The entries are to be output in full, word for word.

*** Supplied material ***

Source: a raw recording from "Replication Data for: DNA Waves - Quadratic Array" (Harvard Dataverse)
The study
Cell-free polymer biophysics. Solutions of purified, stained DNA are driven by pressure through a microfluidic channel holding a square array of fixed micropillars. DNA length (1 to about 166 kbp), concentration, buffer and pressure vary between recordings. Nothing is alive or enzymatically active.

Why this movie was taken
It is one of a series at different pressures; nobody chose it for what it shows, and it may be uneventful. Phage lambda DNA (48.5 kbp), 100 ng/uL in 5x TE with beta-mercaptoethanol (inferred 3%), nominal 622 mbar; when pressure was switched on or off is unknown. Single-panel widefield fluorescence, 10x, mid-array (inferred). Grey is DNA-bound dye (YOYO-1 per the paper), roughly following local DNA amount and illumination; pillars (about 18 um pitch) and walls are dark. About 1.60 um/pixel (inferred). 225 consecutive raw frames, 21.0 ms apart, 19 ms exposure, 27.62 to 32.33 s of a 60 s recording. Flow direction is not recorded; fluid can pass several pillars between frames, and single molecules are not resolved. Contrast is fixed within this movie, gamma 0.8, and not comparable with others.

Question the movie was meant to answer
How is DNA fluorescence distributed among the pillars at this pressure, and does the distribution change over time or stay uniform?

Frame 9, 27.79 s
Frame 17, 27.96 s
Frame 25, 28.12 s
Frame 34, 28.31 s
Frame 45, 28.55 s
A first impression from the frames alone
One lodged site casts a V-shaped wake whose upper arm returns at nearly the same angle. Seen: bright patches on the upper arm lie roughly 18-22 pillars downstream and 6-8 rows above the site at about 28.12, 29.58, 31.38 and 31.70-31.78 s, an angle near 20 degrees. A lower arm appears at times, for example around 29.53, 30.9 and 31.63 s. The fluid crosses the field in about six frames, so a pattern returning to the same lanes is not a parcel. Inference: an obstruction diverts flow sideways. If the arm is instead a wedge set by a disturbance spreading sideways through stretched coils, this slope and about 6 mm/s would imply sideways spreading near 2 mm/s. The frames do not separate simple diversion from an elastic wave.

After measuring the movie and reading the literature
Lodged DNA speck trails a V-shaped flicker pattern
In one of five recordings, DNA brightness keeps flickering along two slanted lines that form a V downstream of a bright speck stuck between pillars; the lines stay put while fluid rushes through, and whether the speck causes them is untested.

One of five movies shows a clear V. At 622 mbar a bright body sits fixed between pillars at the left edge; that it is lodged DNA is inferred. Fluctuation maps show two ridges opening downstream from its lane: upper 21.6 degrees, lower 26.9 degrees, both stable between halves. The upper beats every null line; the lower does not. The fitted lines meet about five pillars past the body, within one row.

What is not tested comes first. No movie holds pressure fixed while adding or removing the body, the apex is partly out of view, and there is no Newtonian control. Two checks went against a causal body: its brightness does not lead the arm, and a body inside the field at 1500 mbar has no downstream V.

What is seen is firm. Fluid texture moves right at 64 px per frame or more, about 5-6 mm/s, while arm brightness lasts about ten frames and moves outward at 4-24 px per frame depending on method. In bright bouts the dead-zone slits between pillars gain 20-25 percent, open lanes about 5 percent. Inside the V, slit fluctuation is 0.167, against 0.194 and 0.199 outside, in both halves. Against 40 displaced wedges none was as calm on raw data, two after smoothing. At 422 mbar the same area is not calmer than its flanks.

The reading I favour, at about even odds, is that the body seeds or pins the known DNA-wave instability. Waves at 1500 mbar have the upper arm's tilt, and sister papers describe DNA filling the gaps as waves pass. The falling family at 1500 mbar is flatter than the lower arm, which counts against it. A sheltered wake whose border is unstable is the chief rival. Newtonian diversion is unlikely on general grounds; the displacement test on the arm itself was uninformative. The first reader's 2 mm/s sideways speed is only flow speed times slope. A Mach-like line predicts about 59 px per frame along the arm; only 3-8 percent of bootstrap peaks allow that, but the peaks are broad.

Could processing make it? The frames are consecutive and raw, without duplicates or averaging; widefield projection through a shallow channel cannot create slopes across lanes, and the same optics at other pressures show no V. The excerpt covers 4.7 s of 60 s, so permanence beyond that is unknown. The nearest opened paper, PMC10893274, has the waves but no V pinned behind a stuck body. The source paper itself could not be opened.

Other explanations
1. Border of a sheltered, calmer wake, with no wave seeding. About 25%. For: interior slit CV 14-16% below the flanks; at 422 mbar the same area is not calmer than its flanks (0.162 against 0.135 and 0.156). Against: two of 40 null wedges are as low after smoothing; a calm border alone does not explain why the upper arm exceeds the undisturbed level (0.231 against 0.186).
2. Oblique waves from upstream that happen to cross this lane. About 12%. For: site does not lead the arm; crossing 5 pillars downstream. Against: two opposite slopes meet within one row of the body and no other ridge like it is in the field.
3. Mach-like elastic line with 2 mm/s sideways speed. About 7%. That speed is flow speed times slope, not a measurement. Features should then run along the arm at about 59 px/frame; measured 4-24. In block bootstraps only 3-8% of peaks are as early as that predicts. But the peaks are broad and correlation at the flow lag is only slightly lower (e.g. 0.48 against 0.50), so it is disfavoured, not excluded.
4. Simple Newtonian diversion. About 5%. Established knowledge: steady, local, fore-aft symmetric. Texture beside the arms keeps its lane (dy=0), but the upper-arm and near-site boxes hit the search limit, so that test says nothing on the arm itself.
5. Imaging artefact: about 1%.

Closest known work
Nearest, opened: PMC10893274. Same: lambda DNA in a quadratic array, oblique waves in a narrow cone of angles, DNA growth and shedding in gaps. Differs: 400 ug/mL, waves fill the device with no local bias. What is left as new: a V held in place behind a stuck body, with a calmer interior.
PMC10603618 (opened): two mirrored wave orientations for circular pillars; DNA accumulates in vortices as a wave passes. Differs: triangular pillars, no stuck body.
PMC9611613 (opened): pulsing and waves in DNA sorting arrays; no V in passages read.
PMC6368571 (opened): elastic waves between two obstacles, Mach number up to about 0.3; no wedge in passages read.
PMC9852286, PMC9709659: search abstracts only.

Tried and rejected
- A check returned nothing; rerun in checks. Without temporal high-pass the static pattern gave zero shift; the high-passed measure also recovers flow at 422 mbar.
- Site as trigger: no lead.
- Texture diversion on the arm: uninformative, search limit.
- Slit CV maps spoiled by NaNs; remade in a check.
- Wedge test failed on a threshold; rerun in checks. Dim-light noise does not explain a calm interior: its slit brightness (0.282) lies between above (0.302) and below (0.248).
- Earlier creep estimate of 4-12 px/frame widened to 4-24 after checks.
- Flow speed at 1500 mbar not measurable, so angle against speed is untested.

***

# Task solution
Source: a raw recording from "Replication Data for: DNA Waves - Quadratic Array" (Harvard Dataverse)
The study
Cell-free polymer biophysics. Solutions of purified, stained DNA are driven by pressure through a microfluidic channel holding a square array of fixed micropillars. DNA length (1 to about 166 kbp), concentration, buffer and pressure vary between recordings. Nothing is alive or enzymatically active.

Why this movie was taken
It is one of a series at different pressures; nobody chose it for what it shows, and it may be uneventful. Phage lambda DNA (48.5 kbp), 100 ng/uL in 5x TE with beta-mercaptoethanol (inferred 3%), nominal 622 mbar; when pressure was switched on or off is unknown. Single-panel widefield fluorescence, 10x, mid-array (inferred). Grey is DNA-bound dye (YOYO-1 per the paper), roughly following local DNA amount and illumination; pillars (about 18 um pitch) and walls are dark. About 1.60 um/pixel (inferred). 225 consecutive raw frames, 21.0 ms apart, 19 ms exposure, 27.62 to 32.33 s of a 60 s recording. Flow direction is not recorded; fluid can pass several pillars between frames, and single molecules are not resolved. Contrast is fixed within this movie, gamma 0.8, and not comparable with others.

Question the movie was meant to answer
How is DNA fluorescence distributed among the pillars at this pressure, and does the distribution change over time or stay uniform?

Frame 9, 27.79 s
Frame 17, 27.96 s
Frame 25, 28.12 s
Frame 34, 28.31 s
Frame 45, 28.55 s
A first impression from the frames alone
One lodged site casts a V-shaped wake whose upper arm returns at nearly the same angle. Seen: bright patches on the upper arm lie roughly 18-22 pillars downstream and 6-8 rows above the site at about 28.12, 29.58, 31.38 and 31.70-31.78 s, an angle near 20 degrees. A lower arm appears at times, for example around 29.53, 30.9 and 31.63 s. The fluid crosses the field in about six frames, so a pattern returning to the same lanes is not a parcel. Inference: an obstruction diverts flow sideways. If the arm is instead a wedge set by a disturbance spreading sideways through stretched coils, this slope and about 6 mm/s would imply sideways spreading near 2 mm/s. The frames do not separate simple diversion from an elastic wave.

After measuring the movie and reading the literature
Lodged DNA speck trails a V-shaped flicker pattern
In one of five recordings, DNA brightness keeps flickering along two slanted lines that form a V downstream of a bright speck stuck between pillars; the lines stay put while fluid rushes through, and whether the speck causes them is untested.

One of five movies shows a clear V. At 622 mbar a bright body sits fixed between pillars at the left edge; that it is lodged DNA is inferred. Fluctuation maps show two ridges opening downstream from its lane: upper 21.6 degrees, lower 26.9 degrees, both stable between halves. The upper beats every null line; the lower does not. The fitted lines meet about five pillars past the body, within one row.

What is not tested comes first. No movie holds pressure fixed while adding or removing the body, the apex is partly out of view, and there is no Newtonian control. Two checks went against a causal body: its brightness does not lead the arm, and a body inside the field at 1500 mbar has no downstream V.

What is seen is firm. Fluid texture moves right at 64 px per frame or more, about 5-6 mm/s, while arm brightness lasts about ten frames and moves outward at 4-24 px per frame depending on method. In bright bouts the dead-zone slits between pillars gain 20-25 percent, open lanes about 5 percent. Inside the V, slit fluctuation is 0.167, against 0.194 and 0.199 outside, in both halves. Against 40 displaced wedges none was as calm on raw data, two after smoothing. At 422 mbar the same area is not calmer than its flanks.

The reading I favour, at about even odds, is that the body seeds or pins the known DNA-wave instability. Waves at 1500 mbar have the upper arm's tilt, and sister papers describe DNA filling the gaps as waves pass. The falling family at 1500 mbar is flatter than the lower arm, which counts against it. A sheltered wake whose border is unstable is the chief rival. Newtonian diversion is unlikely on general grounds; the displacement test on the arm itself was uninformative. The first reader's 2 mm/s sideways speed is only flow speed times slope. A Mach-like line predicts about 59 px per frame along the arm; only 3-8 percent of bootstrap peaks allow that, but the peaks are broad.

Could processing make it? The frames are consecutive and raw, without duplicates or averaging; widefield projection through a shallow channel cannot create slopes across lanes, and the same optics at other pressures show no V. The excerpt covers 4.7 s of 60 s, so permanence beyond that is unknown. The nearest opened paper, PMC10893274, has the waves but no V pinned behind a stuck body. The source paper itself could not be opened.

Other explanations
1. Border of a sheltered, calmer wake, with no wave seeding. About 25%. For: interior slit CV 14-16% below the flanks; at 422 mbar the same area is not calmer than its flanks (0.162 against 0.135 and 0.156). Against: two of 40 null wedges are as low after smoothing; a calm border alone does not explain why the upper arm exceeds the undisturbed level (0.231 against 0.186).
2. Oblique waves from upstream that happen to cross this lane. About 12%. For: site does not lead the arm; crossing 5 pillars downstream. Against: two opposite slopes meet within one row of the body and no other ridge like it is in the field.
3. Mach-like elastic line with 2 mm/s sideways speed. About 7%. That speed is flow speed times slope, not a measurement. Features should then run along the arm at about 59 px/frame; measured 4-24. In block bootstraps only 3-8% of peaks are as early as that predicts. But the peaks are broad and correlation at the flow lag is only slightly lower (e.g. 0.48 against 0.50), so it is disfavoured, not excluded.
4. Simple Newtonian diversion. About 5%. Established knowledge: steady, local, fore-aft symmetric. Texture beside the arms keeps its lane (dy=0), but the upper-arm and near-site boxes hit the search limit, so that test says nothing on the arm itself.
5. Imaging artefact: about 1%.

Closest known work
Nearest, opened: PMC10893274. Same: lambda DNA in a quadratic array, oblique waves in a narrow cone of angles, DNA growth and shedding in gaps. Differs: 400 ug/mL, waves fill the device with no local bias. What is left as new: a V held in place behind a stuck body, with a calmer interior.
PMC10603618 (opened): two mirrored wave orientations for circular pillars; DNA accumulates in vortices as a wave passes. Differs: triangular pillars, no stuck body.
PMC9611613 (opened): pulsing and waves in DNA sorting arrays; no V in passages read.
PMC6368571 (opened): elastic waves between two obstacles, Mach number up to about 0.3; no wedge in passages read.
PMC9852286, PMC9709659: search abstracts only.

Tried and rejected
- A check returned nothing; rerun in checks. Without temporal high-pass the static pattern gave zero shift; the high-passed measure also recovers flow at 422 mbar.
- Site as trigger: no lead.
- Texture diversion on the arm: uninformative, search limit.
- Slit CV maps spoiled by NaNs; remade in a check.
- Wedge test failed on a threshold; rerun in checks. Dim-light noise does not explain a calm interior: its slit brightness (0.282) lies between above (0.302) and below (0.248).
- Earlier creep estimate of 4-12 px/frame widened to 4-24 after checks.
- Flow speed at 1500 mbar not measurable, so angle against speed is untested.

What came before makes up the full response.